Ne nous soumets pas à la tentation…

Dans ma paume, la tête d’ail frais semblait sourire de toutes ses gousses rosées en forme de lune. A la regarder, je voyais bien qu’elle mourrait d’envie de se retrouver en cuisson douce dans la chaleur d’un four, auprès de son copain, l’agneau en gigot. Avec toute cette nature qui explose, je leur aurais bien ajouté une garniture printanière, des pois mange-tout par exemple. Et des fraises «ma région» en dessert, non? Eh bien, non! Naïve que je suis… Une fois mon panier rempli à la fois de bonnes choses et de bonne conscience saisonnière, mon œil est par inadvertance tombé sur une étiquette de provenance et j’ai été bonne à me refaire tous les rayons à l’envers, pour déposer mes légumes à leur place initiale. L’ail avait poussé en Egypte, les pois mange-tout au Kenya et Guatemala, tandis que la botte de ciboulette – la même que celle qui verdit devant ma fenêtre – avait dû être assemblée brin par brin, puisqu’elle provenait à la fois d’Italie, du Maroc et d’Afrique du Sud. Quant aux fraises locales, elles s’étaient prélassées sous serre. Notez qu’avec la froidure de ces derniers jours, j’aurais pu m’en douter. Mais j’avais envie d’y croire… Pfff!
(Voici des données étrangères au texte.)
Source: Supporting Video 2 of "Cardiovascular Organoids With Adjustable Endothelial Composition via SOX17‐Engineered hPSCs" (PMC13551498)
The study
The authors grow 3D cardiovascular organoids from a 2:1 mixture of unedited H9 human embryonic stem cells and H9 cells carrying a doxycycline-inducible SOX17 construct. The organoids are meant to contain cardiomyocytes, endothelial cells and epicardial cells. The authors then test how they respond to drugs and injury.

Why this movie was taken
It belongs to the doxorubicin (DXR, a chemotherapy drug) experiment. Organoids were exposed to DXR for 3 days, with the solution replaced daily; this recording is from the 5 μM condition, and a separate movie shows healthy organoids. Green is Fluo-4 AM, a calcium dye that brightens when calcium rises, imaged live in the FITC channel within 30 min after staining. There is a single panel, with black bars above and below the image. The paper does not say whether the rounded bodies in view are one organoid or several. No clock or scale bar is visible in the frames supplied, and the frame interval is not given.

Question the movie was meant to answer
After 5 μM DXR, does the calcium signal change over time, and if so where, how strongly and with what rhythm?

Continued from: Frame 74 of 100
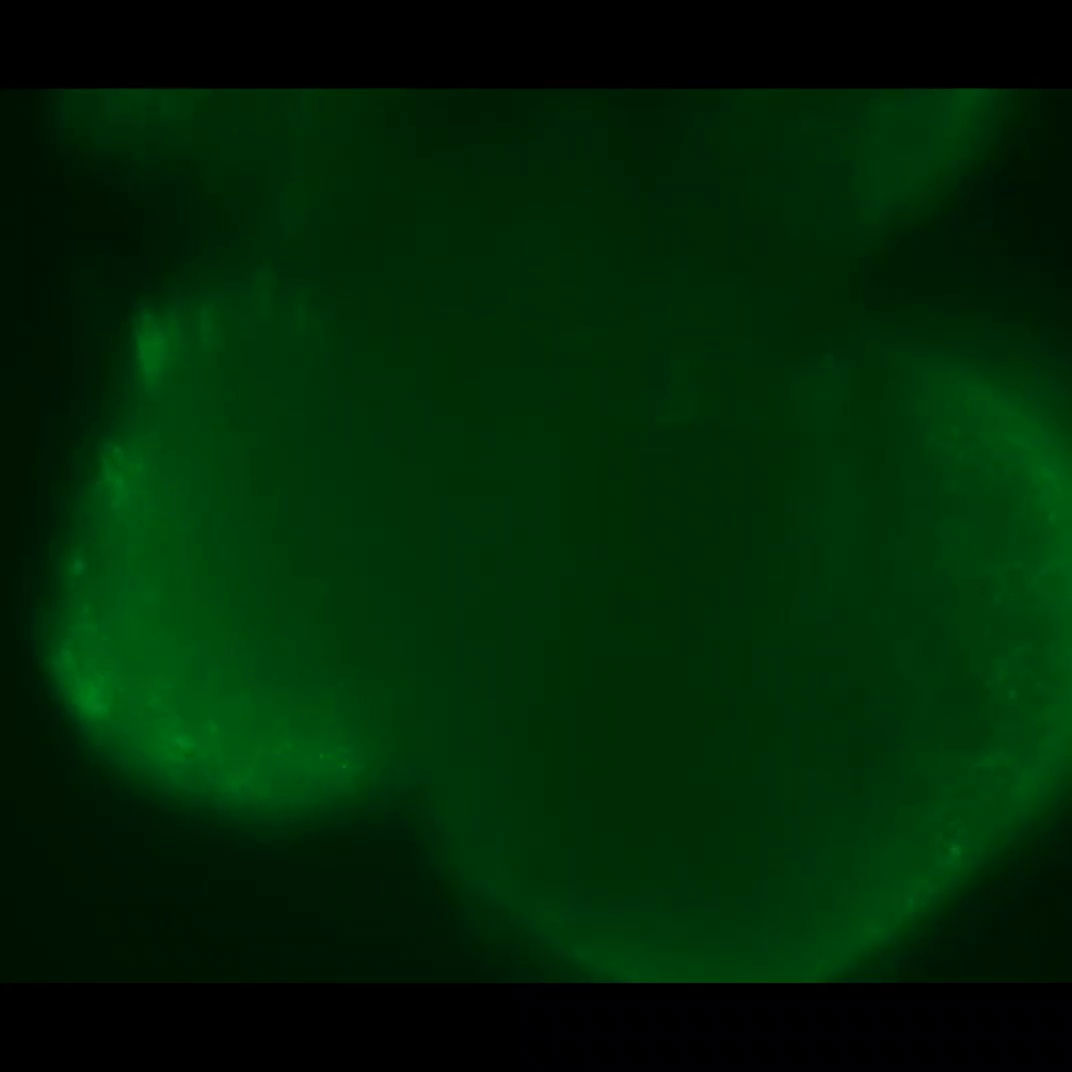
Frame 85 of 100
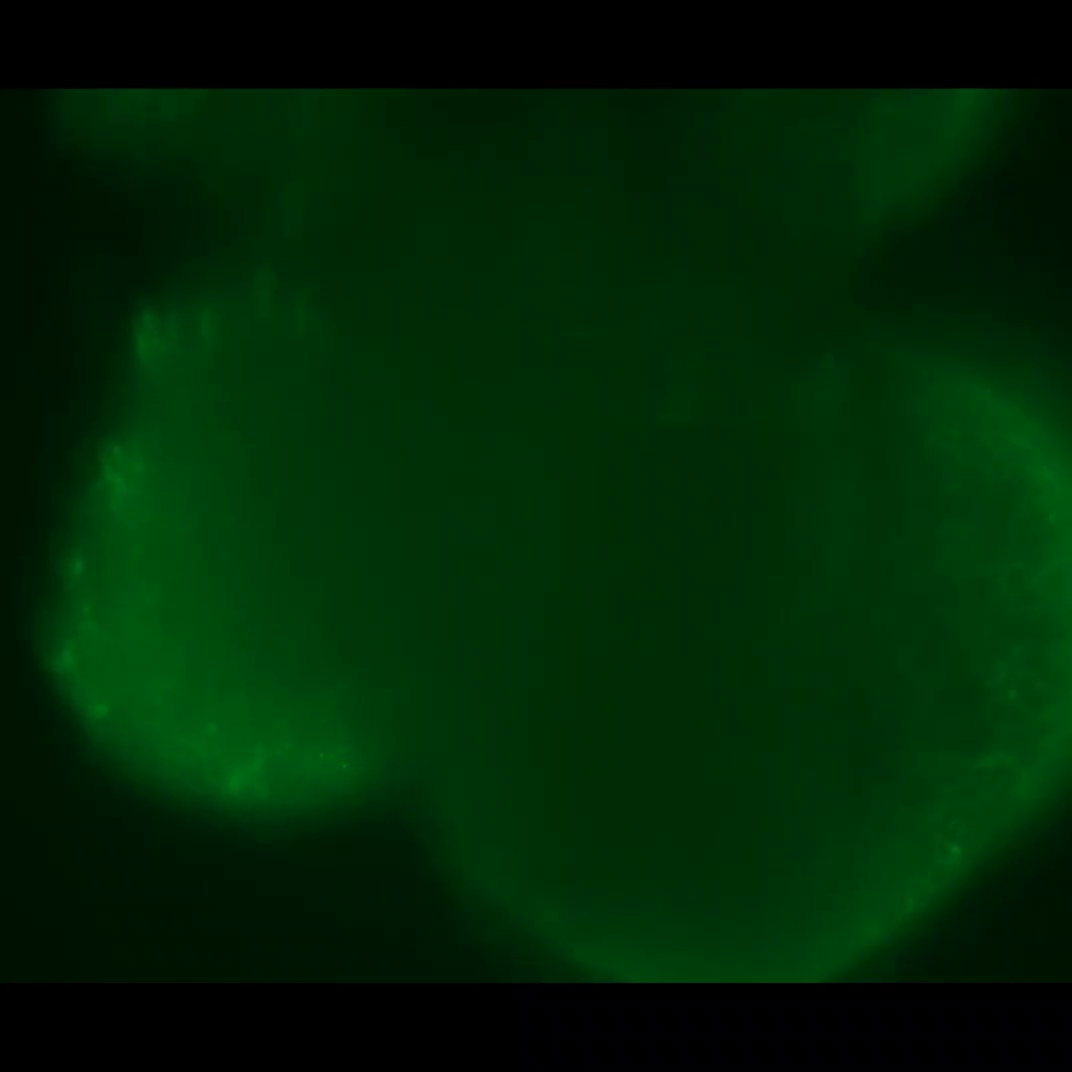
The elongated cell or small cluster has completed another cycle and fired for a fourth time, which strengthens the case for a local oscillator. It is near its neighbours' level at frame 76, sharply bright by 78, and fades through 85. This rise comes about 21-22 frames after the third, following gaps of 25 and 22. The wider end at the margin again leads, with the inward branch lit too.

Its compact neighbour does not fire this time. The glow that precedes the elongated cell comes from the separate site just inward of the compact cell and fades by about 83. The compact cell has thus fired with the elongated cell's first and third rises and skipped its second and fourth. A cell with roughly twice the period, or one too slow to recover for every cycle, would explain that; it is not needed to trigger the elongated cell.

The patch farther along the margin clears to a residual spot by about 82-84, and the top site declines, while the slow small cell stays raised. A small cell at the patch's outer edge instead stays modestly bright after the patch has cleared, which suggests sustained calcium elevation there. The near-coincidence was not followed by a shared beat. No twitch is visible, and the larger neighbour stays quiet.

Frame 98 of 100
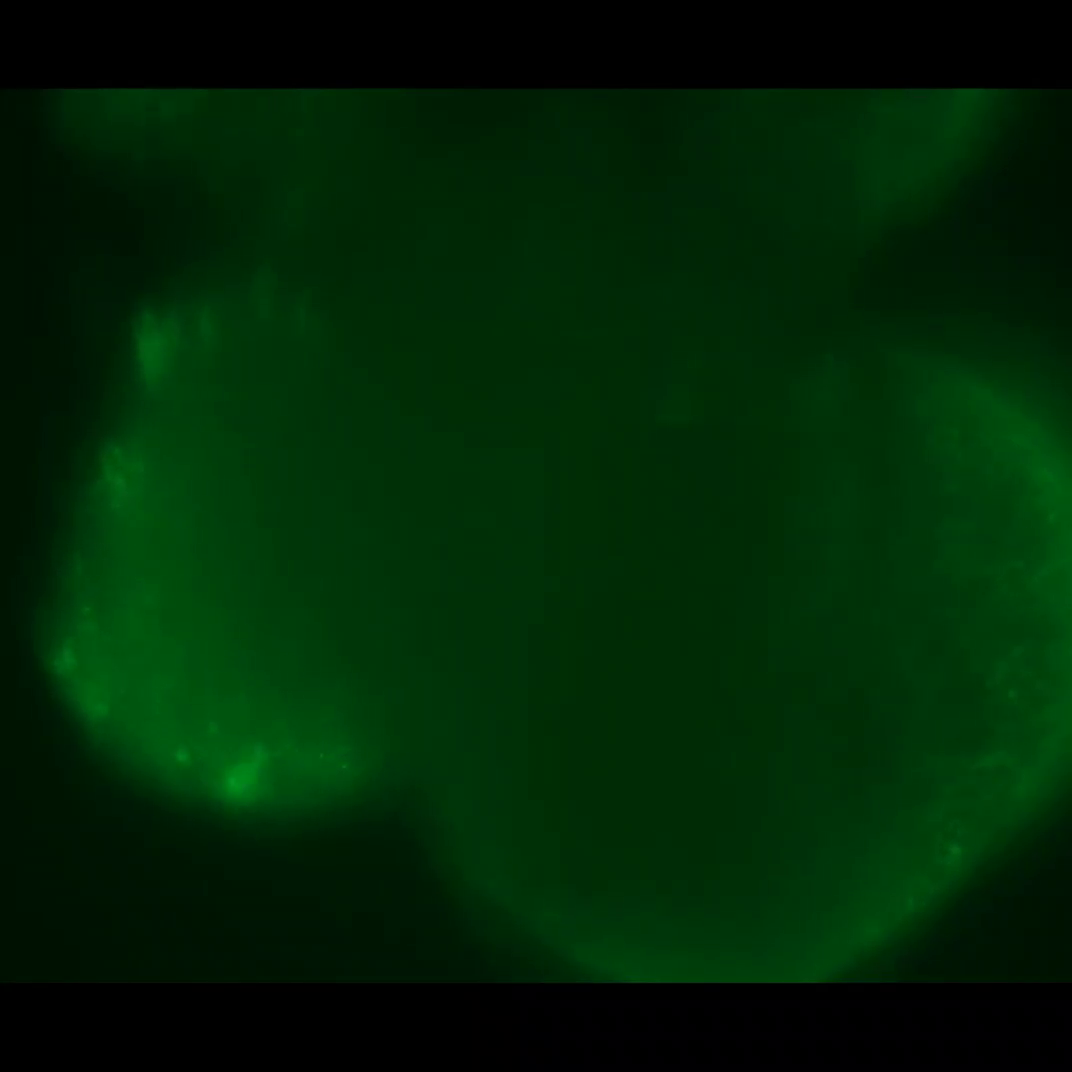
The elongated cell or small cluster has cleared its fourth calcium rise and fired a fifth time, so store refilling and release, or slow pacemaking, still work at this site. It is near its neighbours' level by frames 89-94, starts rising at 96 and is bright at 98. Its gaps now run about 25, 22, 21-22 and 19 frames, so the cycle is shortening, perhaps through faster calcium entry or refilling, while each rise stays about as large relative to rest. The compact neighbour fires for the third time, visible from about 89 and bright at 94, some 38 frames after its last rise. It leads by five to six frames, against about two in its previous firing and almost none in its first. That growing lead, with every second cycle skipped, fits a separate slower oscillator better than a fixed trigger.

The slow small cell fades toward rest, reaching it by about 95, while the small cell at the patch's outer edge stays raised. The top site flares at 97-98, about 24 frames after its last rise, and the patch farther along the margin is starting up. This second near-coincidence cannot distinguish drifting independent oscillators from growing coordination. With no tissue-wide wave or twitch and a quiet larger neighbour, no organised heartbeat is visible; doxorubicin's role remains unresolved.

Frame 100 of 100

Je suis ressortie du supermarché une solide demi-heure plus tard que d’habitude, déterminée à acquérir une loupe pour accélérer le décodage des petites lettres en bas des étiquettes. Tout juste si ce n’est pas écrit en cyrillique… J’ai changé de menu: asperges valaisannes (j’ai l’impression d’en manger jusqu’au petit-déjeuner, ces temps…), endives comme durant les trois mois qui viennent de s’écouler, tarte aux pommes et – fête - du piment des montagnes bien rouge, qui s’appelle Chili, mais pousse étrangement en Suisse. Bienvenue au nouvel arrivé. Bref: tout cela pour dire que la quête de la saisonnalité est une opération totalement contre intuitive.
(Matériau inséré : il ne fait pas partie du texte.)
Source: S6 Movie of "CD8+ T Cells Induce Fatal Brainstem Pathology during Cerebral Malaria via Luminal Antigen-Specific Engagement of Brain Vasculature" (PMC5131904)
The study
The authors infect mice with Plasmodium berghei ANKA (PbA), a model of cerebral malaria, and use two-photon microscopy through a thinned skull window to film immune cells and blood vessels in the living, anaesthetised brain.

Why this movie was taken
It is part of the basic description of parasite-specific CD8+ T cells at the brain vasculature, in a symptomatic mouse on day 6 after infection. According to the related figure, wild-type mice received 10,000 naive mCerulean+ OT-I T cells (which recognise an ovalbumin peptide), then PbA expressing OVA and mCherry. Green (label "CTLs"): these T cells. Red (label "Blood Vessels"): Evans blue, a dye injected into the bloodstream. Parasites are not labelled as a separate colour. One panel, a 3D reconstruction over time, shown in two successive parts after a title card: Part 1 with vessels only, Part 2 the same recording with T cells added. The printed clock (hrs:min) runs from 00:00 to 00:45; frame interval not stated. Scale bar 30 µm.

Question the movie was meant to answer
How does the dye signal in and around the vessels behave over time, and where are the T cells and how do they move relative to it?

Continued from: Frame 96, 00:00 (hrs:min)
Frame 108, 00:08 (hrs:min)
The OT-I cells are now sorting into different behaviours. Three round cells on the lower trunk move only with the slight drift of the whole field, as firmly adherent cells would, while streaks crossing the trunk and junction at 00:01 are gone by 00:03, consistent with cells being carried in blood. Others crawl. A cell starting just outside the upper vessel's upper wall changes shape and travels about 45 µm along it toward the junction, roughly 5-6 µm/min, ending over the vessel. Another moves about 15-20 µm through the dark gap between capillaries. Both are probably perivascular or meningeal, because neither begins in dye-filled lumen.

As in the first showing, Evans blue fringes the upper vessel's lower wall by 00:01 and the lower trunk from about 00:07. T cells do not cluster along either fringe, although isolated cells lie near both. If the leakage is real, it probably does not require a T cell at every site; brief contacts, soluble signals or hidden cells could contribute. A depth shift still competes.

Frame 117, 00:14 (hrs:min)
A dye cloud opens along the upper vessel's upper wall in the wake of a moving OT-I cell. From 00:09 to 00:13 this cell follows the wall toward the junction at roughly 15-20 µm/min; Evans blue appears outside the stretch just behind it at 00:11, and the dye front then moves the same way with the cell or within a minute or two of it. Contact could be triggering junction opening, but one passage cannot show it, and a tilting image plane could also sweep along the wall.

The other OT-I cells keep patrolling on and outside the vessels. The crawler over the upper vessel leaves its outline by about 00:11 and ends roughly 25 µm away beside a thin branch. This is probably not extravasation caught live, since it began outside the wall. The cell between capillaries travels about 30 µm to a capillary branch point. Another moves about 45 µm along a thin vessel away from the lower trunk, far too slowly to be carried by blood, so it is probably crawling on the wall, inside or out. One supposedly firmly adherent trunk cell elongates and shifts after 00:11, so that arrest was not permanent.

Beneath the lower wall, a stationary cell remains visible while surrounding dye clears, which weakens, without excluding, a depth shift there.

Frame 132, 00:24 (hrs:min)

Or il m’incombe la délicate tâche de régulièrement nourrir une tribu engagée en faveur du locavorisme et ces pointilleux digèrent mal quand les aliments viennent d’ailleurs (on voit que ce ne sont pas eux qui font les courses). L’un d’eux se passionne à fond, ces temps, pour les fermes verticales, qu’il voit déjà plantées au sein des villes pour éviter les transports et alimentées d’énergie solaire. Je dois dire que ça me fait rêver aussi: j’ai hâte d’aller acheter ma banane du jour au coin de la rue, mûrie au climat africain du 23étage…
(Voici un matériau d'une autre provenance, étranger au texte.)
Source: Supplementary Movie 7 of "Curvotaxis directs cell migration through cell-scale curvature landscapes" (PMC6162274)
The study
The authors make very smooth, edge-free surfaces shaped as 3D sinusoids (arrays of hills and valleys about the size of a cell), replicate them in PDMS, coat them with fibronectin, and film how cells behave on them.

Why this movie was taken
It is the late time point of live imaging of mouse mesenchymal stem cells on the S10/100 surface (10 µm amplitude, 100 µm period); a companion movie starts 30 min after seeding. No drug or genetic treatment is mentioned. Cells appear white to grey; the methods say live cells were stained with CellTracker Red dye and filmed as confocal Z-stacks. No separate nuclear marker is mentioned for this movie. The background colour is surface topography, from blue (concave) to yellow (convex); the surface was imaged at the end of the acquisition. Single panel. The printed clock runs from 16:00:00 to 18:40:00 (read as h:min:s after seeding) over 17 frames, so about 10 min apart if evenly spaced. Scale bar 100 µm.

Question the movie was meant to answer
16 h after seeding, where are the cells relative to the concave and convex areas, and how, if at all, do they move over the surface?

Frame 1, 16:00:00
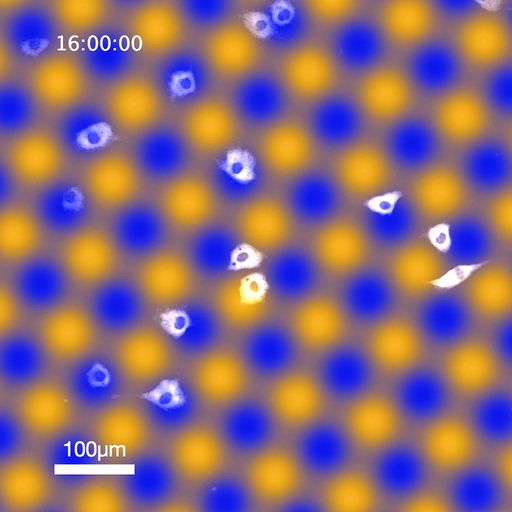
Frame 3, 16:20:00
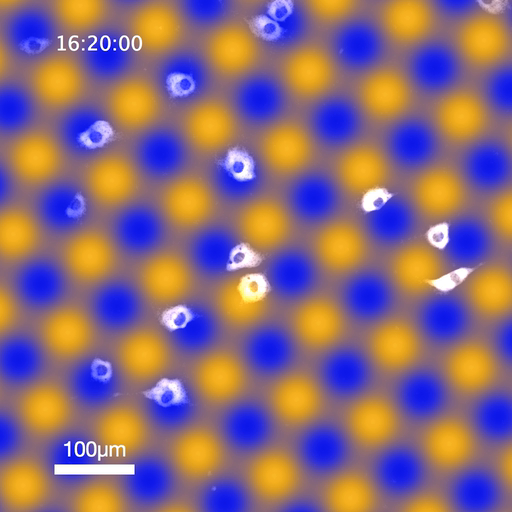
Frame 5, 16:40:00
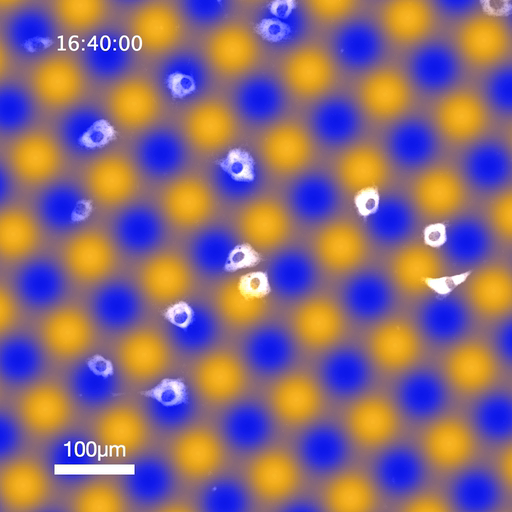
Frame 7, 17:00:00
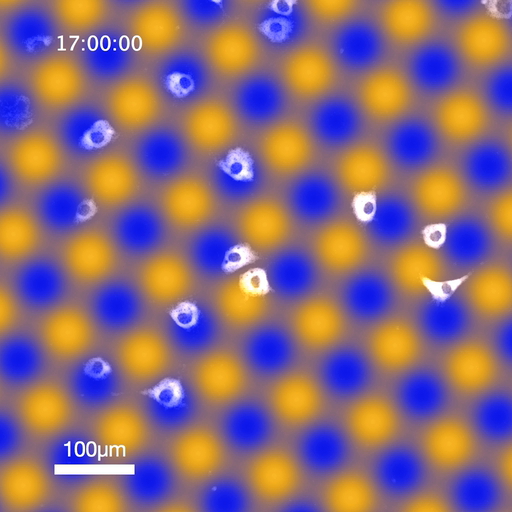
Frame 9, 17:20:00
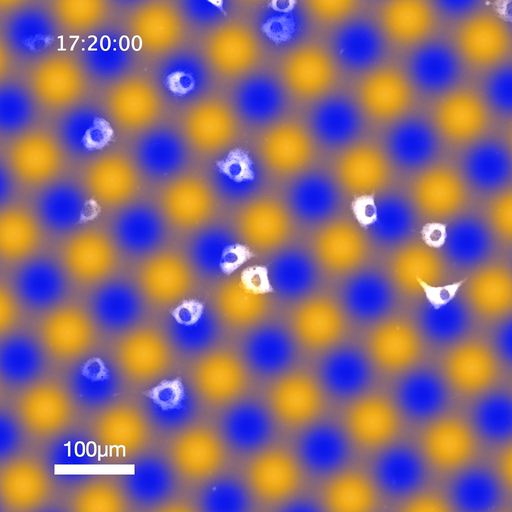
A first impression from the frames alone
Cells crawl around the pit wall, not only up or down it. Seen: the nucleus of the cell below the pair starts on one side of its pit, passes over the upper wall and ends on the opposite side. It travels roughly 30 µm or more, but its distance from the pit centre changes little (very roughly 15-20 µm throughout). The bright rim cell's nucleus sweeps about a quarter turn around its pit, in the opposite rotational sense, with almost no net radial change. The left dim cell also makes an early sideways step around its pit. The notes score movement mainly as inward or outward, so they count this as no progress or weak bias. Inference: a ring of similar slope may be a low-cost path, or the nucleus may have a preferred off-centre radius set by cell size relative to pit size. The pit would then act as a circular track rather than a point attractor. Opposite senses argue against stage drift or a common flow.

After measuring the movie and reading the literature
Two stem cells arc around their pits
On a surface of cell-sized hills and pits, 2 of 12 tracked stem cells curved around a pit in opposite directions, but the cells as a group did not travel around pits detectably more than towards or away from them, and the source paper already plots similar curved paths.

Mouse mesenchymal stem cells on 100 µm hills and valleys drift towards valleys, which the source calls curvotaxis. The first reader saw cells go around a pit rather than into it and proposed the pit acts as a circular track.

First, what could not be tested: there is no flat control and no matching movie with another period, and I did not fit a truly radially confined random walk. The cause of any arc is therefore untested.

Two of 12 tracked cells do arc. With the pit lattice fitted to 1 px and nuclei followed, the cell below the pair sweeps 127 degrees clockwise in 160 min and the rim cell 79 degrees counter-clockwise. The left dim cell steps sideways early, then leaves. Fixed specks move by under a pixel and a 3 px registration error does not remove the sweeps. Constant radius is not confirmed: the first cell goes from 21 to 11 µm, the second out to 33 and back to 16 µm.

The track reading is not supported. Across 12 cells the summed azimuthal and radial displacements are similar at all lags, with wide intervals. Randomly rotating tracks gives statistically similar arcs and radial changes (p=0.19, 0.67), while simulated ring-bound cells are detected at once. Pooled nuclear density is about even out to 20 µm, with no ring.

Against this, two large sweeps exceed the 0.4 expected (p about 0.05), and in persistent-walk simulations nearest the measured persistence P is 0.04-0.05; that criterion was chosen after seeing the cells. Median per-cell ratios are above 1 (7 to 9 of 12 cells), and in the early movie 0 of 10 cells qualify over equal time but 2 of 10 over its full length. A modest contour bias remains possible.

I favour persistent crawling in a shallow basin, perhaps with hill avoidance. In both arcing cells the nucleus lies nearer the pit centre than the body in 16 or 17 of 17 frames, as the paper reports, though one other cell shows this in only 8.

The source paper already plots such paths: Fig. 3q shows two cells on this surface curving around a pit, nucleus inside, and Fig. 3k shows late nuclei often staying off-centre. It does not mention circling or measure angle. Related papers find directional persistence on grooves and cylinders.

Seen: two arcs of opposite sense in 12 cells. Measured: no detectable population bias. Inferred: persistence and hill avoidance as cause.

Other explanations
1. Circular track or low-cost contour path: about 12%. For: A and B bend around the pit; marginal excess of sweeps (p about 0.05, post hoc); per-cell medians above 1; Movie 6 long-lag ratio 1.8 (interval 0.66-5.1). Against: population rotation null not beaten in either movie or pooled; no ring in the density; neither radius is constant.
2. Hill avoidance turning a climbing cell sideways: about 30% as a contribution to B, overlapping the main explanation. For: B goes out to 33 µm, turns and returns to 16 µm; the paper describes cells avoiding bumps by changing trajectory. Not tested by me.
3. Contact with the neighbouring pair steering A: minor; A lies below the pair; contact was not measured.
4. Stage drift or bad overlay: under 3%. Specks stable, opposite senses, sweeps survive 3 px shifts.
5. Tracking a cytoplasmic gap rather than the nucleus: excluded for A and B in the frame-by-frame views; my first tracker did slip on both.

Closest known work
Nearest: PMC6162274 (source, opened), Fig. 3q: same kind of path around a pit on the same surface; differs in giving no angular measure. What is left as new is only my angular statistic, which is null.
PMC12137650 (opened passages): T cells on sinusoidal grooves, persistence along the valley axis in an anisotropic persistent random walk; grooves, not closed pits.
PMC9355510 (opened passages): keratocytes in concave half-cylinders favour the long axis over the circumference; different geometry.
PMC9984480 (opened passages): preosteoblast patterning on complex curvature; circumferential stress fibres at sheet holes; no single-cell orbiting in the passages read.
PMC5511597 (not opened, abstract opening in search only): tensegrity model on concave and convex hemispheres.

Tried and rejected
Cosine/tanh surface fit (rms 77 grey levels) replaced by pit centroids. First nucleus tracker slipped on A, B, J and L, replaced by a dark-disc filter with path optimisation. In Movie 6 tracks e, f, k and the end of g failed (wrong cell, duplicate or lost; a check, checked every third frame); the lag-16 ratio of 3.25 (interval 1.16-7.8) from that set would favour circling but includes the failed tracks and was discarded; clean tracks give 1.82 (0.66-5.1). Per-cell rotation p near 0 for A and B was not used: they were selected for sweeping. The nucleus-inward check is not uniform: closer to the pit than the body in 16/17 (A), 17/17 (B, C, J), 13/17 (F, K), 12/17 (G) and only 8/17 frames (H).

Messieurs les ingénieurs, bougez-vous! Et en attendant ô vous, géants de la distribution suisse, ce serait vraiment sympa de nous faire des succursales (même petites…) garanties climatiquement responsables, où nous pourrions faire les courses comme d’habitude: en courant, huit minutes avant la fermeture, et en jetant dans le caddie, à la volée et sans états d’âme, tout ce qui fait envie. Ne nous soumettez pas à la tentation et délivrez-nous du temps perdu.